== PROBLEM DETAILS ==
Images are to be left out when the records below are printed word for word.

== RECORDS FOR PROCESSING ==
-- -- --

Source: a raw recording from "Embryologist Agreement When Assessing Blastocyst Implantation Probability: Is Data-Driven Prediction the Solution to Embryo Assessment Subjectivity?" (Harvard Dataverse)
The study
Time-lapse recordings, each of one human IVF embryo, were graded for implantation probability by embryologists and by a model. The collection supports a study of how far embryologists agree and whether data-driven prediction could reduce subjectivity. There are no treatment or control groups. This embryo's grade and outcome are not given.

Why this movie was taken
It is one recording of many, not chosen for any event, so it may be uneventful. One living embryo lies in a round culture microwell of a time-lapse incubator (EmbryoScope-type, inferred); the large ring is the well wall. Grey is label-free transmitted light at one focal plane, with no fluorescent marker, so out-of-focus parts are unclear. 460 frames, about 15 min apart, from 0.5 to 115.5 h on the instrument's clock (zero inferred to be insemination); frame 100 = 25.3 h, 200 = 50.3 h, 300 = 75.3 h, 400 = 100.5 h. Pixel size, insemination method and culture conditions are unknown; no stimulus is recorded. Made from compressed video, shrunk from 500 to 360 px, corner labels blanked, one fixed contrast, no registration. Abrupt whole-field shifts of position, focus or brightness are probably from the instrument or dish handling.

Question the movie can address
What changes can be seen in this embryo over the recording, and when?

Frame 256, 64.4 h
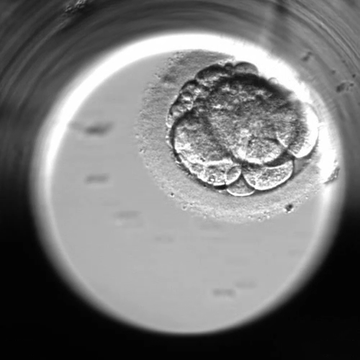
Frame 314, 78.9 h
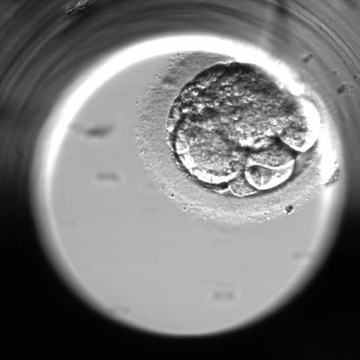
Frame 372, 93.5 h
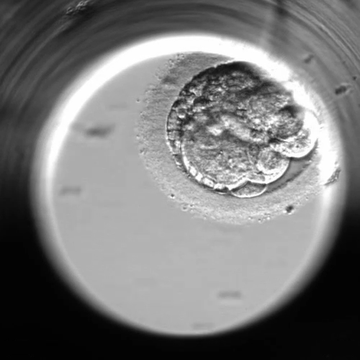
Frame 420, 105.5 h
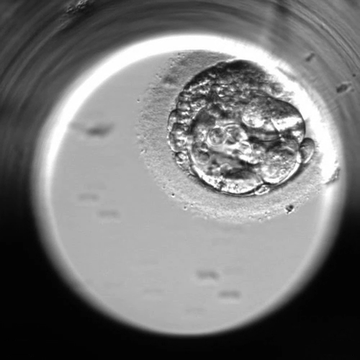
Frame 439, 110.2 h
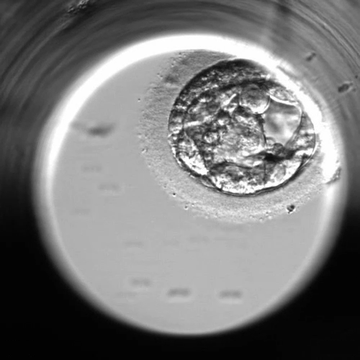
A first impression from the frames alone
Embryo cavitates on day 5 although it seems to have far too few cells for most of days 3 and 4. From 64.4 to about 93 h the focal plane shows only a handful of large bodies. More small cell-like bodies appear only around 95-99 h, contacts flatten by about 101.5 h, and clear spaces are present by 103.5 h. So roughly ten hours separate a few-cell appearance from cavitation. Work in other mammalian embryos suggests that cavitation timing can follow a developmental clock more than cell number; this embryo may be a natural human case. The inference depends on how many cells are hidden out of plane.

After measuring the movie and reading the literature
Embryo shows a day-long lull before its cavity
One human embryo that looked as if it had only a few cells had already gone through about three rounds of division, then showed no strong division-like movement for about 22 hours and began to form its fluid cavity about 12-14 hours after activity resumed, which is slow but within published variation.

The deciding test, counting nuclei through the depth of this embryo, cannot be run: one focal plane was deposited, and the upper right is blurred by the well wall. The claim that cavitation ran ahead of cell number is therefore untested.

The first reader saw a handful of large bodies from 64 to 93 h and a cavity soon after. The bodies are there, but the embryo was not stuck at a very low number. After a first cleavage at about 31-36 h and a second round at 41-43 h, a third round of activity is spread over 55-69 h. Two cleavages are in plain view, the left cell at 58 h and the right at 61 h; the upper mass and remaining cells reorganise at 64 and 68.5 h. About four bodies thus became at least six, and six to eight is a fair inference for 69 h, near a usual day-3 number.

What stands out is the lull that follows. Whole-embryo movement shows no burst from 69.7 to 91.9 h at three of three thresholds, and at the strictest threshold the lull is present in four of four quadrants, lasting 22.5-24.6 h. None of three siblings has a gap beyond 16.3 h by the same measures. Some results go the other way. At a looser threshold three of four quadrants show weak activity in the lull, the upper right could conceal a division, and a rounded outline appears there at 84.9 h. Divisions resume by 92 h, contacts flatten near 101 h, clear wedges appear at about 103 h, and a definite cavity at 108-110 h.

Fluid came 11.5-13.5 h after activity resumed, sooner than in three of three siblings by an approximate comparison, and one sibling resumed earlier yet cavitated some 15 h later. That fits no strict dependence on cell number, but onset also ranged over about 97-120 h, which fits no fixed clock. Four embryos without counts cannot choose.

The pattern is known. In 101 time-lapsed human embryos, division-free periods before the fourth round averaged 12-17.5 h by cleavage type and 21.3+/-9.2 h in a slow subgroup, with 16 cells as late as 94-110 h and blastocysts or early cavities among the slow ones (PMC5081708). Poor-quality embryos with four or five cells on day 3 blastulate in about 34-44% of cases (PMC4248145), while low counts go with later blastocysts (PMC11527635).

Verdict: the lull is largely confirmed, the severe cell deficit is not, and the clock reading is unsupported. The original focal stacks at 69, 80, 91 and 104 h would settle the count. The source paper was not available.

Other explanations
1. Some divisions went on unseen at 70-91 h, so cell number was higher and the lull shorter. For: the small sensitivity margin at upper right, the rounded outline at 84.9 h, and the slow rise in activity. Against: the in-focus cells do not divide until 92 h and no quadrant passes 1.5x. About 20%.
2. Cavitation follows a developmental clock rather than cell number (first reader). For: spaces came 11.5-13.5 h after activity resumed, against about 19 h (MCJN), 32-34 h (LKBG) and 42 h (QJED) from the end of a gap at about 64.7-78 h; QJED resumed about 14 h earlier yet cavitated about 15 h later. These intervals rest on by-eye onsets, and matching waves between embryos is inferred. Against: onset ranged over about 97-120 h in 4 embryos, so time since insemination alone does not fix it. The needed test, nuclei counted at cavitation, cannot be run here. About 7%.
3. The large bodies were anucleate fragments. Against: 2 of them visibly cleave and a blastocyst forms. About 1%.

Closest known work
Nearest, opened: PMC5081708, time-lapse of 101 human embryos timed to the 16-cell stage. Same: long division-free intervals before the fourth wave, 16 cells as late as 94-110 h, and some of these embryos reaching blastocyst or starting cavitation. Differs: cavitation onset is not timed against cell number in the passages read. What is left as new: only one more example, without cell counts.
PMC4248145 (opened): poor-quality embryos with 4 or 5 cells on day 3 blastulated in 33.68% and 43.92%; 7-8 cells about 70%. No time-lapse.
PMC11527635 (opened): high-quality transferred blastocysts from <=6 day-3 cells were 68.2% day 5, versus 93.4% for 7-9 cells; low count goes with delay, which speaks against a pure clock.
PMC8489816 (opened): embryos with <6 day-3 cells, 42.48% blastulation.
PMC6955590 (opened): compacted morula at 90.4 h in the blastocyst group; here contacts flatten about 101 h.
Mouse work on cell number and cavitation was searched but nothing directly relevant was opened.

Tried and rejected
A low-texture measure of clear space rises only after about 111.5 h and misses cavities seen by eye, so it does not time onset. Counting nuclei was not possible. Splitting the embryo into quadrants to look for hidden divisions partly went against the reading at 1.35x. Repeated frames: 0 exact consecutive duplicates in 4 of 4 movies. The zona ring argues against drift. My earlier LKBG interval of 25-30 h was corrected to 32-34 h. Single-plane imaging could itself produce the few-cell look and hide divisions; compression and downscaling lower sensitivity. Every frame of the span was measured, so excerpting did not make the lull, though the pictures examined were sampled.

-- -- --

== RESPONSE FOR THIS EXERCISE ==
Source: a raw recording from "Embryologist Agreement When Assessing Blastocyst Implantation Probability: Is Data-Driven Prediction the Solution to Embryo Assessment Subjectivity?" (Harvard Dataverse)
The study
Time-lapse recordings, each of one human IVF embryo, were graded for implantation probability by embryologists and by a model. The collection supports a study of how far embryologists agree and whether data-driven prediction could reduce subjectivity. There are no treatment or control groups. This embryo's grade and outcome are not given.

Why this movie was taken
It is one recording of many, not chosen for any event, so it may be uneventful. One living embryo lies in a round culture microwell of a time-lapse incubator (EmbryoScope-type, inferred); the large ring is the well wall. Grey is label-free transmitted light at one focal plane, with no fluorescent marker, so out-of-focus parts are unclear. 460 frames, about 15 min apart, from 0.5 to 115.5 h on the instrument's clock (zero inferred to be insemination); frame 100 = 25.3 h, 200 = 50.3 h, 300 = 75.3 h, 400 = 100.5 h. Pixel size, insemination method and culture conditions are unknown; no stimulus is recorded. Made from compressed video, shrunk from 500 to 360 px, corner labels blanked, one fixed contrast, no registration. Abrupt whole-field shifts of position, focus or brightness are probably from the instrument or dish handling.

Question the movie can address
What changes can be seen in this embryo over the recording, and when?

Frame 256, 64.4 h
Frame 314, 78.9 h
Frame 372, 93.5 h
Frame 420, 105.5 h
Frame 439, 110.2 h
A first impression from the frames alone
Embryo cavitates on day 5 although it seems to have far too few cells for most of days 3 and 4. From 64.4 to about 93 h the focal plane shows only a handful of large bodies. More small cell-like bodies appear only around 95-99 h, contacts flatten by about 101.5 h, and clear spaces are present by 103.5 h. So roughly ten hours separate a few-cell appearance from cavitation. Work in other mammalian embryos suggests that cavitation timing can follow a developmental clock more than cell number; this embryo may be a natural human case. The inference depends on how many cells are hidden out of plane.

After measuring the movie and reading the literature
Embryo shows a day-long lull before its cavity
One human embryo that looked as if it had only a few cells had already gone through about three rounds of division, then showed no strong division-like movement for about 22 hours and began to form its fluid cavity about 12-14 hours after activity resumed, which is slow but within published variation.

The deciding test, counting nuclei through the depth of this embryo, cannot be run: one focal plane was deposited, and the upper right is blurred by the well wall. The claim that cavitation ran ahead of cell number is therefore untested.

The first reader saw a handful of large bodies from 64 to 93 h and a cavity soon after. The bodies are there, but the embryo was not stuck at a very low number. After a first cleavage at about 31-36 h and a second round at 41-43 h, a third round of activity is spread over 55-69 h. Two cleavages are in plain view, the left cell at 58 h and the right at 61 h; the upper mass and remaining cells reorganise at 64 and 68.5 h. About four bodies thus became at least six, and six to eight is a fair inference for 69 h, near a usual day-3 number.

What stands out is the lull that follows. Whole-embryo movement shows no burst from 69.7 to 91.9 h at three of three thresholds, and at the strictest threshold the lull is present in four of four quadrants, lasting 22.5-24.6 h. None of three siblings has a gap beyond 16.3 h by the same measures. Some results go the other way. At a looser threshold three of four quadrants show weak activity in the lull, the upper right could conceal a division, and a rounded outline appears there at 84.9 h. Divisions resume by 92 h, contacts flatten near 101 h, clear wedges appear at about 103 h, and a definite cavity at 108-110 h.

Fluid came 11.5-13.5 h after activity resumed, sooner than in three of three siblings by an approximate comparison, and one sibling resumed earlier yet cavitated some 15 h later. That fits no strict dependence on cell number, but onset also ranged over about 97-120 h, which fits no fixed clock. Four embryos without counts cannot choose.

The pattern is known. In 101 time-lapsed human embryos, division-free periods before the fourth round averaged 12-17.5 h by cleavage type and 21.3+/-9.2 h in a slow subgroup, with 16 cells as late as 94-110 h and blastocysts or early cavities among the slow ones (PMC5081708). Poor-quality embryos with four or five cells on day 3 blastulate in about 34-44% of cases (PMC4248145), while low counts go with later blastocysts (PMC11527635).

Verdict: the lull is largely confirmed, the severe cell deficit is not, and the clock reading is unsupported. The original focal stacks at 69, 80, 91 and 104 h would settle the count. The source paper was not available.

Other explanations
1. Some divisions went on unseen at 70-91 h, so cell number was higher and the lull shorter. For: the small sensitivity margin at upper right, the rounded outline at 84.9 h, and the slow rise in activity. Against: the in-focus cells do not divide until 92 h and no quadrant passes 1.5x. About 20%.
2. Cavitation follows a developmental clock rather than cell number (first reader). For: spaces came 11.5-13.5 h after activity resumed, against about 19 h (MCJN), 32-34 h (LKBG) and 42 h (QJED) from the end of a gap at about 64.7-78 h; QJED resumed about 14 h earlier yet cavitated about 15 h later. These intervals rest on by-eye onsets, and matching waves between embryos is inferred. Against: onset ranged over about 97-120 h in 4 embryos, so time since insemination alone does not fix it. The needed test, nuclei counted at cavitation, cannot be run here. About 7%.
3. The large bodies were anucleate fragments. Against: 2 of them visibly cleave and a blastocyst forms. About 1%.

Closest known work
Nearest, opened: PMC5081708, time-lapse of 101 human embryos timed to the 16-cell stage. Same: long division-free intervals before the fourth wave, 16 cells as late as 94-110 h, and some of these embryos reaching blastocyst or starting cavitation. Differs: cavitation onset is not timed against cell number in the passages read. What is left as new: only one more example, without cell counts.
PMC4248145 (opened): poor-quality embryos with 4 or 5 cells on day 3 blastulated in 33.68% and 43.92%; 7-8 cells about 70%. No time-lapse.
PMC11527635 (opened): high-quality transferred blastocysts from <=6 day-3 cells were 68.2% day 5, versus 93.4% for 7-9 cells; low count goes with delay, which speaks against a pure clock.
PMC8489816 (opened): embryos with <6 day-3 cells, 42.48% blastulation.
PMC6955590 (opened): compacted morula at 90.4 h in the blastocyst group; here contacts flatten about 101 h.
Mouse work on cell number and cavitation was searched but nothing directly relevant was opened.

Tried and rejected
A low-texture measure of clear space rises only after about 111.5 h and misses cavities seen by eye, so it does not time onset. Counting nuclei was not possible. Splitting the embryo into quadrants to look for hidden divisions partly went against the reading at 1.35x. Repeated frames: 0 exact consecutive duplicates in 4 of 4 movies. The zona ring argues against drift. My earlier LKBG interval of 25-30 h was corrected to 32-34 h. Single-plane imaging could itself produce the few-cell look and hide divisions; compression and downscaling lower sensitivity. Every frame of the span was measured, so excerpting did not make the lull, though the pictures examined were sampled.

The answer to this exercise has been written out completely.